Work to be completed → Each line that includes the word "cycles" should be copied from the records.

Data excerpts →

◇ ◇ ◇ ◇ ◇

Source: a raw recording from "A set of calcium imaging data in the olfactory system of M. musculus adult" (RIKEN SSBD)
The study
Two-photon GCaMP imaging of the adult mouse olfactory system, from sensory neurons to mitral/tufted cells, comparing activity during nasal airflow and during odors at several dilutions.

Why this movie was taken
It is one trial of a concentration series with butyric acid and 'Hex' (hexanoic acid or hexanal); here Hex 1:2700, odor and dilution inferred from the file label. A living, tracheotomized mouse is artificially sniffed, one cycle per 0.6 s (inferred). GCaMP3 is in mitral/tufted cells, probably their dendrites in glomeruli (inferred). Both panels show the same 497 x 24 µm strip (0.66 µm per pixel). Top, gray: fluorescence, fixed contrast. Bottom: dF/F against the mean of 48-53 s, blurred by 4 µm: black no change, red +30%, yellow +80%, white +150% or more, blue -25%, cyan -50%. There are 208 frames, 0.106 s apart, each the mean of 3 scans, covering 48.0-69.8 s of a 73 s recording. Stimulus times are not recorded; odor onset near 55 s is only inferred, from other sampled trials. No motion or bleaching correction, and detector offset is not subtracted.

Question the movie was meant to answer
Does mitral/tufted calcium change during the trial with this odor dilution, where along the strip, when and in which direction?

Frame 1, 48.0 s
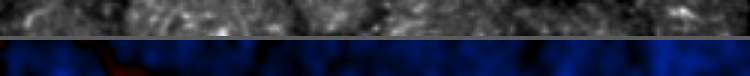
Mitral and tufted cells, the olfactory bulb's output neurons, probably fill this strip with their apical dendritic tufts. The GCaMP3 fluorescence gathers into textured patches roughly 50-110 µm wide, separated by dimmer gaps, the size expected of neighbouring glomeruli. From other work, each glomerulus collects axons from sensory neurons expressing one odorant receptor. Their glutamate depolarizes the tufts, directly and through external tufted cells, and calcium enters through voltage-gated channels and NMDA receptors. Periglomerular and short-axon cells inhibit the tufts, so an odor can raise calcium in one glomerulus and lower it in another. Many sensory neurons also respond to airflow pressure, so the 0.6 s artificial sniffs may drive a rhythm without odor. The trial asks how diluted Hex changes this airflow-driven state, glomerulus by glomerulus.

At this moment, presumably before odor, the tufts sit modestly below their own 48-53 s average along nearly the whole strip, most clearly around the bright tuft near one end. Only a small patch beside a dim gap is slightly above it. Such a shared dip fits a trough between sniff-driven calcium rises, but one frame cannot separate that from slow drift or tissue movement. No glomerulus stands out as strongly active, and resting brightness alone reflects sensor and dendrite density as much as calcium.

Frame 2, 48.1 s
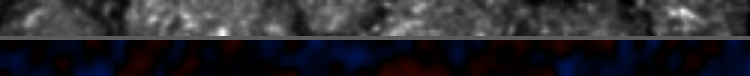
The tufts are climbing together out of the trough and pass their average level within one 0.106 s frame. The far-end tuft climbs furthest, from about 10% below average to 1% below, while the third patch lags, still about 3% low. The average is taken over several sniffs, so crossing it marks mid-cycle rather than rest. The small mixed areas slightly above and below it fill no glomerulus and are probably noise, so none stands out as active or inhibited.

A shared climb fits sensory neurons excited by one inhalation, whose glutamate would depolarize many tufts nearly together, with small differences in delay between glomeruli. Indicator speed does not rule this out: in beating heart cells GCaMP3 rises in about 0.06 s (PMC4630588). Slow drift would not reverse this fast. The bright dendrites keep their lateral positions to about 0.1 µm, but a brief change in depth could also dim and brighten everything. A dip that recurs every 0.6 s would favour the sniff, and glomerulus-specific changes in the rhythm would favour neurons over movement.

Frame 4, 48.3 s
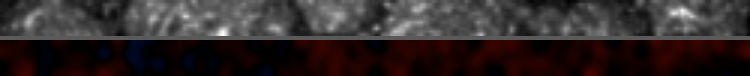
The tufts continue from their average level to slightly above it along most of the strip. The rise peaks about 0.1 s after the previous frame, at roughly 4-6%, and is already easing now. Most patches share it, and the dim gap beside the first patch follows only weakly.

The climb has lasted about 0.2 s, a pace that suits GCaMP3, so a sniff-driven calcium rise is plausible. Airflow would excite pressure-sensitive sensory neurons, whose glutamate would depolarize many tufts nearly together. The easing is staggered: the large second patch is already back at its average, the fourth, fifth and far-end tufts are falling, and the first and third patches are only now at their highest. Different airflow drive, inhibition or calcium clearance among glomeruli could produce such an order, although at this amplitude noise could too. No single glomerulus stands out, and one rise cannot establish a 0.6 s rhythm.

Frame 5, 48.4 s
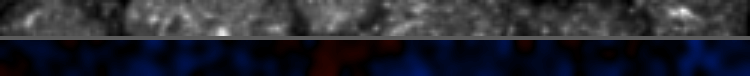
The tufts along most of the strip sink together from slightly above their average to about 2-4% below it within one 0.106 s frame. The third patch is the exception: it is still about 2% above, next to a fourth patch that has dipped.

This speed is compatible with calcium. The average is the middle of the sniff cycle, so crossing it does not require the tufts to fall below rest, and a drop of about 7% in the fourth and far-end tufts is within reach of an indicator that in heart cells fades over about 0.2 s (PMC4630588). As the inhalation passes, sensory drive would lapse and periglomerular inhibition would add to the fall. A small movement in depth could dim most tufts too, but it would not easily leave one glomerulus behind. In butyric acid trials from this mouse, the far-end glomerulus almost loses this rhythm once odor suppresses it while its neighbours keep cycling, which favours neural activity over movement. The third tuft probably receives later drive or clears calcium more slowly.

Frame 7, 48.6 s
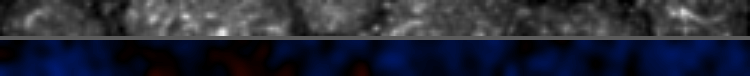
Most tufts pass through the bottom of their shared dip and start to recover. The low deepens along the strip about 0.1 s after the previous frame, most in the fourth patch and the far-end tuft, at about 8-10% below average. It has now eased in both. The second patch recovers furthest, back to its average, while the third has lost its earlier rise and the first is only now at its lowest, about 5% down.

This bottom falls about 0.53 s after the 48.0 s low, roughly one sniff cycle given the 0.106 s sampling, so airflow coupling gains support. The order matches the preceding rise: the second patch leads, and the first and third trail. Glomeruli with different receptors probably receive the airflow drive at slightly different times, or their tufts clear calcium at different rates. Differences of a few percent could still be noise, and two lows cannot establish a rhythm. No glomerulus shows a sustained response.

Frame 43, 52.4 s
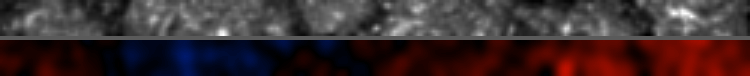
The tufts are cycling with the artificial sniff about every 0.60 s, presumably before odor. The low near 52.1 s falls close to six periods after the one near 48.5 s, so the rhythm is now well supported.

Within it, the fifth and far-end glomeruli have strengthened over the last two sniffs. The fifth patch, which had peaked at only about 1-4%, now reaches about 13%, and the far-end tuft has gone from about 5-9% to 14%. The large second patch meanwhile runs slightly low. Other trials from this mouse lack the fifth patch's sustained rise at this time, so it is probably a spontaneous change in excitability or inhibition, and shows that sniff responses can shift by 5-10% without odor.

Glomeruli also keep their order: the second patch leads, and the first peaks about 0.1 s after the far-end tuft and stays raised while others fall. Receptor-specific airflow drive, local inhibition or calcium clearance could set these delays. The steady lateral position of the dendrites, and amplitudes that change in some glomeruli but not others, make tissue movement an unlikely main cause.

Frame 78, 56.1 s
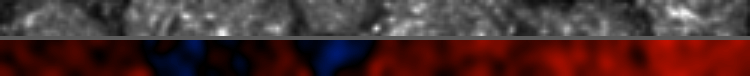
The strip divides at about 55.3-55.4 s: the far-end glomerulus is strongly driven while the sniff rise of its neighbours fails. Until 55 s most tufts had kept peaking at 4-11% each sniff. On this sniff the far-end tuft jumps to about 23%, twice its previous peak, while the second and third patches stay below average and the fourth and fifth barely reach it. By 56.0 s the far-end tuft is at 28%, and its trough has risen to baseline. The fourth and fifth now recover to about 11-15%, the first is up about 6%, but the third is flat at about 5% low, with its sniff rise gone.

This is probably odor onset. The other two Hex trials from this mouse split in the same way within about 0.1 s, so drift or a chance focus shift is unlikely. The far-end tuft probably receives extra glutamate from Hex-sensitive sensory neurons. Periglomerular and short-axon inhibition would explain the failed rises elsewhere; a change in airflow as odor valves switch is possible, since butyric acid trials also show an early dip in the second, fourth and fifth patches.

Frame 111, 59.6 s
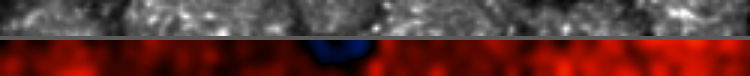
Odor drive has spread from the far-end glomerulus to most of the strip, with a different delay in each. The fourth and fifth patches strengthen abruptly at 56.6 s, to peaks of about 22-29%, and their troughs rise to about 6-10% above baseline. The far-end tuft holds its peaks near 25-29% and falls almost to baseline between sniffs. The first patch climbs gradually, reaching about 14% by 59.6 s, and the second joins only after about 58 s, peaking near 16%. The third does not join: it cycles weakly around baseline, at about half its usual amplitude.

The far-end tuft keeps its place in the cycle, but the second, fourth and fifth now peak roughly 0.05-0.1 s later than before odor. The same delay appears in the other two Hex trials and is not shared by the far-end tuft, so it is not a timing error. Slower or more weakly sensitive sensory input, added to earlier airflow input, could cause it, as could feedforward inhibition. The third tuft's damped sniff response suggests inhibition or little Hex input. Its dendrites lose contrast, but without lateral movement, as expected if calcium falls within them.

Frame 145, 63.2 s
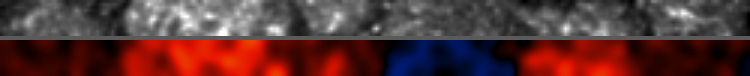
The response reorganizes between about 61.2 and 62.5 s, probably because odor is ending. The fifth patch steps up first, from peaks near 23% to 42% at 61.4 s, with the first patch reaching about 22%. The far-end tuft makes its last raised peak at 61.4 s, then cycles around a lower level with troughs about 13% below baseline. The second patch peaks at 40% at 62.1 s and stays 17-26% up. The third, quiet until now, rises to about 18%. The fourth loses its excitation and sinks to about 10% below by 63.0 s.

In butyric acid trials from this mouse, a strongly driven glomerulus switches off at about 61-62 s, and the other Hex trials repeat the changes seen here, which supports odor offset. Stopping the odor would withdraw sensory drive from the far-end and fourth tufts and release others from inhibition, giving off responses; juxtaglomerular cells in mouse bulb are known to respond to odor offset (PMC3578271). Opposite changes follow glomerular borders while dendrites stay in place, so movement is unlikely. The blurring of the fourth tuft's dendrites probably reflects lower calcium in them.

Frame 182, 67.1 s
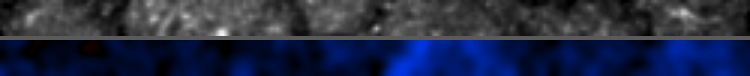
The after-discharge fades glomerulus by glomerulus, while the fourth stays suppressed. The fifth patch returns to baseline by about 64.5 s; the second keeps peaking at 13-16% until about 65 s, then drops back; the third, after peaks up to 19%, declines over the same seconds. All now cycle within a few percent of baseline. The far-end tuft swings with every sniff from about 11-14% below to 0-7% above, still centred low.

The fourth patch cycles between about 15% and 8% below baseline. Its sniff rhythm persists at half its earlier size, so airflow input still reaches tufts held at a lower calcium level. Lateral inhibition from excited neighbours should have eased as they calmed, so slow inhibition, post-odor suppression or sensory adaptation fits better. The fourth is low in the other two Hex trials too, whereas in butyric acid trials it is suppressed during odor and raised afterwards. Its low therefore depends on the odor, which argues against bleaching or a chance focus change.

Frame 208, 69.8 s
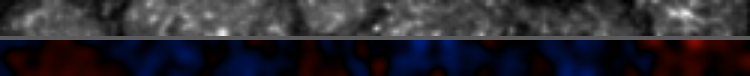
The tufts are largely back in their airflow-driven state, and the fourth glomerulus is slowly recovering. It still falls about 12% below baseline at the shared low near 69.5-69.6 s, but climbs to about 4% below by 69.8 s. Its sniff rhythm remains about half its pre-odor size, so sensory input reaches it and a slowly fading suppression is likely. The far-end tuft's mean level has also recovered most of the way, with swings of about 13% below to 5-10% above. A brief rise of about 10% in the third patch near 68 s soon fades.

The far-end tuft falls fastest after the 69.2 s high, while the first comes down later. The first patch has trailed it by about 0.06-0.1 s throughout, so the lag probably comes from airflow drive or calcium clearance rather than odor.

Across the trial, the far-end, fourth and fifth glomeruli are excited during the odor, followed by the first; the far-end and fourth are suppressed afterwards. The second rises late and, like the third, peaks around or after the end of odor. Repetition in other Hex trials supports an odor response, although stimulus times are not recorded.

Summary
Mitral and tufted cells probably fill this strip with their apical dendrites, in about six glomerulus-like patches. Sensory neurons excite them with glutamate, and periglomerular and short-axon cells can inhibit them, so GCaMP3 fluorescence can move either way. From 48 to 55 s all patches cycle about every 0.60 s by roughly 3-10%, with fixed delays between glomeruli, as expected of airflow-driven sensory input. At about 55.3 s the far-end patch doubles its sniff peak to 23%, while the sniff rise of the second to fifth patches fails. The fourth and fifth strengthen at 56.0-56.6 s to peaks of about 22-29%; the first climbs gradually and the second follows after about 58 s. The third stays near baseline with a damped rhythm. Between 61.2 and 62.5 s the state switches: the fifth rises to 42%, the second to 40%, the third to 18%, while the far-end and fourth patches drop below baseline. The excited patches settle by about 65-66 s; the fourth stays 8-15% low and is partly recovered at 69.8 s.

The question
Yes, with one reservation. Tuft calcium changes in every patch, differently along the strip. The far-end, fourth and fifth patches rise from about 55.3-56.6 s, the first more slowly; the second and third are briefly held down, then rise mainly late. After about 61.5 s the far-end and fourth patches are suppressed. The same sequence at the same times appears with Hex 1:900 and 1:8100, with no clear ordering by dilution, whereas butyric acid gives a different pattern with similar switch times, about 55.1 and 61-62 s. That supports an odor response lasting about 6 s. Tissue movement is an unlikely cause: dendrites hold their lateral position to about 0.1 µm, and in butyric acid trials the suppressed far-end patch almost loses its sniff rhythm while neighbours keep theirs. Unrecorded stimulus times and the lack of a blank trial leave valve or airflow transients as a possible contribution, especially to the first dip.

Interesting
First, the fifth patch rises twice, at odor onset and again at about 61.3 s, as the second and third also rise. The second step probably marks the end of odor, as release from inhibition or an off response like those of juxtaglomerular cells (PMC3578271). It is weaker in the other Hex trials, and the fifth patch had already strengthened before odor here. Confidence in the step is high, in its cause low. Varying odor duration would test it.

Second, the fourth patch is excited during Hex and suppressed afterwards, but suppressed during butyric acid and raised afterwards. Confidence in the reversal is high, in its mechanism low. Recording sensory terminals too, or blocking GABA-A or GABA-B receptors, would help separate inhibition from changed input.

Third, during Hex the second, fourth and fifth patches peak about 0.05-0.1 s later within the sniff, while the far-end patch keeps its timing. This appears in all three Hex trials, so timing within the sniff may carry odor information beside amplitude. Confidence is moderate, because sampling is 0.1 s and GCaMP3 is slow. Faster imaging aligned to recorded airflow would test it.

◇ ◇ ◇ ◇ ◇

Written response →
Odor drive has spread from the far-end glomerulus to most of the strip, with a different delay in each. The fourth and fifth patches strengthen abruptly at 56.6 s, to peaks of about 22-29%, and their troughs rise to about 6-10% above baseline. The far-end tuft holds its peaks near 25-29% and falls almost to baseline between sniffs. The first patch climbs gradually, reaching about 14% by 59.6 s, and the second joins only after about 58 s, peaking near 16%. The third does not join: it cycles weakly around baseline, at about half its usual amplitude.
The response reorganizes between about 61.2 and 62.5 s, probably because odor is ending. The fifth patch steps up first, from peaks near 23% to 42% at 61.4 s, with the first patch reaching about 22%. The far-end tuft makes its last raised peak at 61.4 s, then cycles around a lower level with troughs about 13% below baseline. The second patch peaks at 40% at 62.1 s and stays 17-26% up. The third, quiet until now, rises to about 18%. The fourth loses its excitation and sinks to about 10% below by 63.0 s.
The fourth patch cycles between about 15% and 8% below baseline. Its sniff rhythm persists at half its earlier size, so airflow input still reaches tufts held at a lower calcium level. Lateral inhibition from excited neighbours should have eased as they calmed, so slow inhibition, post-odor suppression or sensory adaptation fits better. The fourth is low in the other two Hex trials too, whereas in butyric acid trials it is suppressed during odor and raised afterwards. Its low therefore depends on the odor, which argues against bleaching or a chance focus change.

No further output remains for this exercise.